§ **What you are asked to do**
Write the data out again, matching every line exactly.

§ **Task inputs**
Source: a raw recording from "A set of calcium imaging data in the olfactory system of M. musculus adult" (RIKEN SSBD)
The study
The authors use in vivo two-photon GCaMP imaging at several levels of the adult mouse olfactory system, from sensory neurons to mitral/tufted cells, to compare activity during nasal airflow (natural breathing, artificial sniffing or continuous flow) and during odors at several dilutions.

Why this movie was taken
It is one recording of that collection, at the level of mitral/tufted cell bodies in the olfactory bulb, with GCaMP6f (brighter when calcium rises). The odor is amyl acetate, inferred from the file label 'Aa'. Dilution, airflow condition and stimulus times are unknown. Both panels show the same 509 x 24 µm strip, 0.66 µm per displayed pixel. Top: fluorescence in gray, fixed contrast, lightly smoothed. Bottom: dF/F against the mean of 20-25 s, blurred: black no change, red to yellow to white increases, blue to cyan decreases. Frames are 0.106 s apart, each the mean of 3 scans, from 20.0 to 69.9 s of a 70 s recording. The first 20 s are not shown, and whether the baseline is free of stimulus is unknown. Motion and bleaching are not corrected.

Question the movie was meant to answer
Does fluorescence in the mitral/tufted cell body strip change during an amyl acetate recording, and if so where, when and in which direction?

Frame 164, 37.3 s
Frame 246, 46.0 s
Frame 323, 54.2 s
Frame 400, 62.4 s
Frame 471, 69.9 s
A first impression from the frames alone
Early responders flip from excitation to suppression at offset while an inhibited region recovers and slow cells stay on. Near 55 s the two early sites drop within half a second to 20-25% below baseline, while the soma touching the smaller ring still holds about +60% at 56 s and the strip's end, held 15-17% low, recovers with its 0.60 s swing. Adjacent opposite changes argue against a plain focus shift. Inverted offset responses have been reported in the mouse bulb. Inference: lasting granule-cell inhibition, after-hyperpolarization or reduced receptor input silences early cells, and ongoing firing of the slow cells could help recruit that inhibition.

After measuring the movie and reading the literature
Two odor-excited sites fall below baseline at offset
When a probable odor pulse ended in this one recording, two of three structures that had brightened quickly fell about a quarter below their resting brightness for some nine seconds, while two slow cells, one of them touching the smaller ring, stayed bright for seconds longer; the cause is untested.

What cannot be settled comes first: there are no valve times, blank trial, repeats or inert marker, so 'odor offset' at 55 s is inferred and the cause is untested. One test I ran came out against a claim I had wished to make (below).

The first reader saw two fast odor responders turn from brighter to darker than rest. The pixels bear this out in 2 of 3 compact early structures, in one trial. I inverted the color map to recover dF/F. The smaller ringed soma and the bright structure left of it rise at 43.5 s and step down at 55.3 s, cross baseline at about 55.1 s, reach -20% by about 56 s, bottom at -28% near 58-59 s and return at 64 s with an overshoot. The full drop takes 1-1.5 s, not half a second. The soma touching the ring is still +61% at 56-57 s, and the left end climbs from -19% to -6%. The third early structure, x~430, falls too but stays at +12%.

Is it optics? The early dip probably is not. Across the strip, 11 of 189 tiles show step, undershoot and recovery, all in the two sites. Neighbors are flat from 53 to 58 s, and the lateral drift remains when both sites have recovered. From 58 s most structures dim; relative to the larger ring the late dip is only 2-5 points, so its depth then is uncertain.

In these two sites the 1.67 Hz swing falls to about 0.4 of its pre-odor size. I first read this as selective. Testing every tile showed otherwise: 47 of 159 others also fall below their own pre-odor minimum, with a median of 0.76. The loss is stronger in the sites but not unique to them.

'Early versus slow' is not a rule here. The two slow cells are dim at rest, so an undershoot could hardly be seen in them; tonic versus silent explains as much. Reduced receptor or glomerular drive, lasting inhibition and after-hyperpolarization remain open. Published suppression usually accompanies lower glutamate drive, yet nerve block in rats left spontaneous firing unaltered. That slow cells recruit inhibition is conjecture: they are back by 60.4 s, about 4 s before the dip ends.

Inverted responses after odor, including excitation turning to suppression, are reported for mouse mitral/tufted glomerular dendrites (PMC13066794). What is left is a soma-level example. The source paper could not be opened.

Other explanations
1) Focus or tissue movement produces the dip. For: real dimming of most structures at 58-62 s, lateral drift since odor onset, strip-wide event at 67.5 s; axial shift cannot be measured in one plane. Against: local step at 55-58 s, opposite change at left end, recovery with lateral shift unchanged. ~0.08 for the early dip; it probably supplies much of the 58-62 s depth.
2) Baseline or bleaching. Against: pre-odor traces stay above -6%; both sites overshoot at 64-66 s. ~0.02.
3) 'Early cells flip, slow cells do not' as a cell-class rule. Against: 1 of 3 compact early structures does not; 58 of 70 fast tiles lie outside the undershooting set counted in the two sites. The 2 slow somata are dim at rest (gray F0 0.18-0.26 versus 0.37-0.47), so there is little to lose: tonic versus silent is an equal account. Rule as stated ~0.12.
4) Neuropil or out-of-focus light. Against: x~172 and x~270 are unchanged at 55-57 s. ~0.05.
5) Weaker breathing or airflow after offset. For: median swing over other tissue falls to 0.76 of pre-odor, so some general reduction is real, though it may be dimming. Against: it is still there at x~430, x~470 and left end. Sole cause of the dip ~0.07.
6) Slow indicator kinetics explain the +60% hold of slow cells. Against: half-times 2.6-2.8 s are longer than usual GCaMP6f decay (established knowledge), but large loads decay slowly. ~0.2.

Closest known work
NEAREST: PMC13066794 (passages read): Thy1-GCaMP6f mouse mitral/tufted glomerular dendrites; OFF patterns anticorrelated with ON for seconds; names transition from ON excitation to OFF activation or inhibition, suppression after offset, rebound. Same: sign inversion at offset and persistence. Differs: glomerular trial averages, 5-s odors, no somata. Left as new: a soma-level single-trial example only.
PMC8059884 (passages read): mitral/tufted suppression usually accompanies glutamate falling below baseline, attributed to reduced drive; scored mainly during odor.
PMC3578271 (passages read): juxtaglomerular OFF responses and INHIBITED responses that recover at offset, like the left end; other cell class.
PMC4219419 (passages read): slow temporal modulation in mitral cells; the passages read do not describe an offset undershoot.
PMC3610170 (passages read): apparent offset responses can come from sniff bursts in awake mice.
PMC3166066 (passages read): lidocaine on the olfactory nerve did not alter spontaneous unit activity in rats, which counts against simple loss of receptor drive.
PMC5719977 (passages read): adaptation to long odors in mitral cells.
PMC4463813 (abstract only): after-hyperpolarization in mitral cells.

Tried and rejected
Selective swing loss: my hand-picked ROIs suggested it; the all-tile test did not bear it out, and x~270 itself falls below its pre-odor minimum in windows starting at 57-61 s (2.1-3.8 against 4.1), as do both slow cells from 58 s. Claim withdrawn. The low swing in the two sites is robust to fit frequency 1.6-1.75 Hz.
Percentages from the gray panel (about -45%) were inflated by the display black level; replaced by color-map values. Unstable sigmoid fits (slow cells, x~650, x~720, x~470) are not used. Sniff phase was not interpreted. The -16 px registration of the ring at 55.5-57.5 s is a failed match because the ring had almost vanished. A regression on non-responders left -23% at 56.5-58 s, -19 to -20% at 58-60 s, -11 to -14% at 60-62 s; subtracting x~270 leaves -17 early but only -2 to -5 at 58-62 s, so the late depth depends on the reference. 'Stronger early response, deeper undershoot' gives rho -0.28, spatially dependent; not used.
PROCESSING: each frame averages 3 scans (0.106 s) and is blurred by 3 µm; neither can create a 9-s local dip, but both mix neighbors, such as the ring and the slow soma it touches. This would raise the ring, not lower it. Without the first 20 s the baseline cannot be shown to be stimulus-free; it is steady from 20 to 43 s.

§ **Answer for the task**
Source: a raw recording from "A set of calcium imaging data in the olfactory system of M. musculus adult" (RIKEN SSBD)
The study
The authors use in vivo two-photon GCaMP imaging at several levels of the adult mouse olfactory system, from sensory neurons to mitral/tufted cells, to compare activity during nasal airflow (natural breathing, artificial sniffing or continuous flow) and during odors at several dilutions.

Why this movie was taken
It is one recording of that collection, at the level of mitral/tufted cell bodies in the olfactory bulb, with GCaMP6f (brighter when calcium rises). The odor is amyl acetate, inferred from the file label 'Aa'. Dilution, airflow condition and stimulus times are unknown. Both panels show the same 509 x 24 µm strip, 0.66 µm per displayed pixel. Top: fluorescence in gray, fixed contrast, lightly smoothed. Bottom: dF/F against the mean of 20-25 s, blurred: black no change, red to yellow to white increases, blue to cyan decreases. Frames are 0.106 s apart, each the mean of 3 scans, from 20.0 to 69.9 s of a 70 s recording. The first 20 s are not shown, and whether the baseline is free of stimulus is unknown. Motion and bleaching are not corrected.

Question the movie was meant to answer
Does fluorescence in the mitral/tufted cell body strip change during an amyl acetate recording, and if so where, when and in which direction?

Frame 164, 37.3 s
Frame 246, 46.0 s
Frame 323, 54.2 s
Frame 400, 62.4 s
Frame 471, 69.9 s
A first impression from the frames alone
Early responders flip from excitation to suppression at offset while an inhibited region recovers and slow cells stay on. Near 55 s the two early sites drop within half a second to 20-25% below baseline, while the soma touching the smaller ring still holds about +60% at 56 s and the strip's end, held 15-17% low, recovers with its 0.60 s swing. Adjacent opposite changes argue against a plain focus shift. Inverted offset responses have been reported in the mouse bulb. Inference: lasting granule-cell inhibition, after-hyperpolarization or reduced receptor input silences early cells, and ongoing firing of the slow cells could help recruit that inhibition.

After measuring the movie and reading the literature
Two odor-excited sites fall below baseline at offset
When a probable odor pulse ended in this one recording, two of three structures that had brightened quickly fell about a quarter below their resting brightness for some nine seconds, while two slow cells, one of them touching the smaller ring, stayed bright for seconds longer; the cause is untested.

What cannot be settled comes first: there are no valve times, blank trial, repeats or inert marker, so 'odor offset' at 55 s is inferred and the cause is untested. One test I ran came out against a claim I had wished to make (below).

The first reader saw two fast odor responders turn from brighter to darker than rest. The pixels bear this out in 2 of 3 compact early structures, in one trial. I inverted the color map to recover dF/F. The smaller ringed soma and the bright structure left of it rise at 43.5 s and step down at 55.3 s, cross baseline at about 55.1 s, reach -20% by about 56 s, bottom at -28% near 58-59 s and return at 64 s with an overshoot. The full drop takes 1-1.5 s, not half a second. The soma touching the ring is still +61% at 56-57 s, and the left end climbs from -19% to -6%. The third early structure, x~430, falls too but stays at +12%.

Is it optics? The early dip probably is not. Across the strip, 11 of 189 tiles show step, undershoot and recovery, all in the two sites. Neighbors are flat from 53 to 58 s, and the lateral drift remains when both sites have recovered. From 58 s most structures dim; relative to the larger ring the late dip is only 2-5 points, so its depth then is uncertain.

In these two sites the 1.67 Hz swing falls to about 0.4 of its pre-odor size. I first read this as selective. Testing every tile showed otherwise: 47 of 159 others also fall below their own pre-odor minimum, with a median of 0.76. The loss is stronger in the sites but not unique to them.

'Early versus slow' is not a rule here. The two slow cells are dim at rest, so an undershoot could hardly be seen in them; tonic versus silent explains as much. Reduced receptor or glomerular drive, lasting inhibition and after-hyperpolarization remain open. Published suppression usually accompanies lower glutamate drive, yet nerve block in rats left spontaneous firing unaltered. That slow cells recruit inhibition is conjecture: they are back by 60.4 s, about 4 s before the dip ends.

Inverted responses after odor, including excitation turning to suppression, are reported for mouse mitral/tufted glomerular dendrites (PMC13066794). What is left is a soma-level example. The source paper could not be opened.

Other explanations
1) Focus or tissue movement produces the dip. For: real dimming of most structures at 58-62 s, lateral drift since odor onset, strip-wide event at 67.5 s; axial shift cannot be measured in one plane. Against: local step at 55-58 s, opposite change at left end, recovery with lateral shift unchanged. ~0.08 for the early dip; it probably supplies much of the 58-62 s depth.
2) Baseline or bleaching. Against: pre-odor traces stay above -6%; both sites overshoot at 64-66 s. ~0.02.
3) 'Early cells flip, slow cells do not' as a cell-class rule. Against: 1 of 3 compact early structures does not; 58 of 70 fast tiles lie outside the undershooting set counted in the two sites. The 2 slow somata are dim at rest (gray F0 0.18-0.26 versus 0.37-0.47), so there is little to lose: tonic versus silent is an equal account. Rule as stated ~0.12.
4) Neuropil or out-of-focus light. Against: x~172 and x~270 are unchanged at 55-57 s. ~0.05.
5) Weaker breathing or airflow after offset. For: median swing over other tissue falls to 0.76 of pre-odor, so some general reduction is real, though it may be dimming. Against: it is still there at x~430, x~470 and left end. Sole cause of the dip ~0.07.
6) Slow indicator kinetics explain the +60% hold of slow cells. Against: half-times 2.6-2.8 s are longer than usual GCaMP6f decay (established knowledge), but large loads decay slowly. ~0.2.

Closest known work
NEAREST: PMC13066794 (passages read): Thy1-GCaMP6f mouse mitral/tufted glomerular dendrites; OFF patterns anticorrelated with ON for seconds; names transition from ON excitation to OFF activation or inhibition, suppression after offset, rebound. Same: sign inversion at offset and persistence. Differs: glomerular trial averages, 5-s odors, no somata. Left as new: a soma-level single-trial example only.
PMC8059884 (passages read): mitral/tufted suppression usually accompanies glutamate falling below baseline, attributed to reduced drive; scored mainly during odor.
PMC3578271 (passages read): juxtaglomerular OFF responses and INHIBITED responses that recover at offset, like the left end; other cell class.
PMC4219419 (passages read): slow temporal modulation in mitral cells; the passages read do not describe an offset undershoot.
PMC3610170 (passages read): apparent offset responses can come from sniff bursts in awake mice.
PMC3166066 (passages read): lidocaine on the olfactory nerve did not alter spontaneous unit activity in rats, which counts against simple loss of receptor drive.
PMC5719977 (passages read): adaptation to long odors in mitral cells.
PMC4463813 (abstract only): after-hyperpolarization in mitral cells.

Tried and rejected
Selective swing loss: my hand-picked ROIs suggested it; the all-tile test did not bear it out, and x~270 itself falls below its pre-odor minimum in windows starting at 57-61 s (2.1-3.8 against 4.1), as do both slow cells from 58 s. Claim withdrawn. The low swing in the two sites is robust to fit frequency 1.6-1.75 Hz.
Percentages from the gray panel (about -45%) were inflated by the display black level; replaced by color-map values. Unstable sigmoid fits (slow cells, x~650, x~720, x~470) are not used. Sniff phase was not interpreted. The -16 px registration of the ring at 55.5-57.5 s is a failed match because the ring had almost vanished. A regression on non-responders left -23% at 56.5-58 s, -19 to -20% at 58-60 s, -11 to -14% at 60-62 s; subtracting x~270 leaves -17 early but only -2 to -5 at 58-62 s, so the late depth depends on the reference. 'Stronger early response, deeper undershoot' gives rho -0.28, spatially dependent; not used.
PROCESSING: each frame averages 3 scans (0.106 s) and is blurred by 3 µm; neither can create a 9-s local dip, but both mix neighbors, such as the ring and the slow soma it touches. This would raise the ring, not lower it. Without the first 20 s the baseline cannot be shown to be stimulus-free; it is steady from 20 to 43 s.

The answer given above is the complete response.